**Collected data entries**
◇ ◇ ◇ ◇ ◇ ◇ ◇
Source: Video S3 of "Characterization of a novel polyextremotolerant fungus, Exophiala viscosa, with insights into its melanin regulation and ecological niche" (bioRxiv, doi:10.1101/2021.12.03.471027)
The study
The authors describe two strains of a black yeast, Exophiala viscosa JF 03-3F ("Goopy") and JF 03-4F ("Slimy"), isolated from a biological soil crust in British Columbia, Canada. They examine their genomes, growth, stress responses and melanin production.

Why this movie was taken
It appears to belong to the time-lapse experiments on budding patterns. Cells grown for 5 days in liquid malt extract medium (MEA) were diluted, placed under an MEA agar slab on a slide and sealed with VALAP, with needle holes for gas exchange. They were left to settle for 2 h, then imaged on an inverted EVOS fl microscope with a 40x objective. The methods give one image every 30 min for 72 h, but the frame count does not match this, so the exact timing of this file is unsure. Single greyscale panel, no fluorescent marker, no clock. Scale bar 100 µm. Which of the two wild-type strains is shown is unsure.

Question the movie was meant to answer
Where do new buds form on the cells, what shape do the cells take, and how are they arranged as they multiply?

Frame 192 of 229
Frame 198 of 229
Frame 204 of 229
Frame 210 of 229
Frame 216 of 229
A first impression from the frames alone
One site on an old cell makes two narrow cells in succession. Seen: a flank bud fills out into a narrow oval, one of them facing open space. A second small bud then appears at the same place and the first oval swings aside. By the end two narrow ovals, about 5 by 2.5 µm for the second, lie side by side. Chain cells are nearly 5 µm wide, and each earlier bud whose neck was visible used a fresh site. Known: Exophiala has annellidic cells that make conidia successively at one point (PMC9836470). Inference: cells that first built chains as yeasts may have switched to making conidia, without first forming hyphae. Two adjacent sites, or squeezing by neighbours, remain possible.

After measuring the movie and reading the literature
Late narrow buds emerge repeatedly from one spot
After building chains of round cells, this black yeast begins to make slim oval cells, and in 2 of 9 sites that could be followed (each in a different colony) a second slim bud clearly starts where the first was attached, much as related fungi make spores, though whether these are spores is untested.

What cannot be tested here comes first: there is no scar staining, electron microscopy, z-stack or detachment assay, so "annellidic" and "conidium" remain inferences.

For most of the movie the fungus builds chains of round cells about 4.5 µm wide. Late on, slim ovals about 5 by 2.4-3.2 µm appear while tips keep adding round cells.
◇ ◇ ◇ ◇ ◇ ◇ ◇
**Task requirements**
Go through the records above and repeat each one exactly.

**Reply**
Source: Video S3 of "Characterization of a novel polyextremotolerant fungus, Exophiala viscosa, with insights into its melanin regulation and ecological niche" (bioRxiv, doi:10.1101/2021.12.03.471027)
The study
The authors describe two strains of a black yeast, Exophiala viscosa JF 03-3F ("Goopy") and JF 03-4F ("Slimy"), isolated from a biological soil crust in British Columbia, Canada. They examine their genomes, growth, stress responses and melanin production.

Why this movie was taken
It appears to belong to the time-lapse experiments on budding patterns. Cells grown for 5 days in liquid malt extract medium (MEA) were diluted, placed under an MEA agar slab on a slide and sealed with VALAP, with needle holes for gas exchange. They were left to settle for 2 h, then imaged on an inverted EVOS fl microscope with a 40x objective. The methods give one image every 30 min for 72 h, but the frame count does not match this, so the exact timing of this file is unsure. Single greyscale panel, no fluorescent marker, no clock. Scale bar 100 µm. Which of the two wild-type strains is shown is unsure.

Question the movie was meant to answer
Where do new buds form on the cells, what shape do the cells take, and how are they arranged as they multiply?

Frame 192 of 229
Frame 198 of 229
Frame 204 of 229
Frame 210 of 229
Frame 216 of 229
A first impression from the frames alone
One site on an old cell makes two narrow cells in succession. Seen: a flank bud fills out into a narrow oval, one of them facing open space. A second small bud then appears at the same place and the first oval swings aside. By the end two narrow ovals, about 5 by 2.5 µm for the second, lie side by side. Chain cells are nearly 5 µm wide, and each earlier bud whose neck was visible used a fresh site. Known: Exophiala has annellidic cells that make conidia successively at one point (PMC9836470). Inference: cells that first built chains as yeasts may have switched to making conidia, without first forming hyphae. Two adjacent sites, or squeezing by neighbours, remain possible.

After measuring the movie and reading the literature
Late narrow buds emerge repeatedly from one spot
After building chains of round cells, this black yeast begins to make slim oval cells, and in 2 of 9 sites that could be followed (each in a different colony) a second slim bud clearly starts where the first was attached, much as related fungi make spores, though whether these are spores is untested.

What cannot be tested here comes first: there is no scar staining, electron microscopy, z-stack or detachment assay, so "annellidic" and "conidium" remain inferences.

For most of the movie the fungus builds chains of round cells about 4.5 µm wide. Late on, slim ovals about 5 by 2.4-3.2 µm appear while tips keep adding round cells.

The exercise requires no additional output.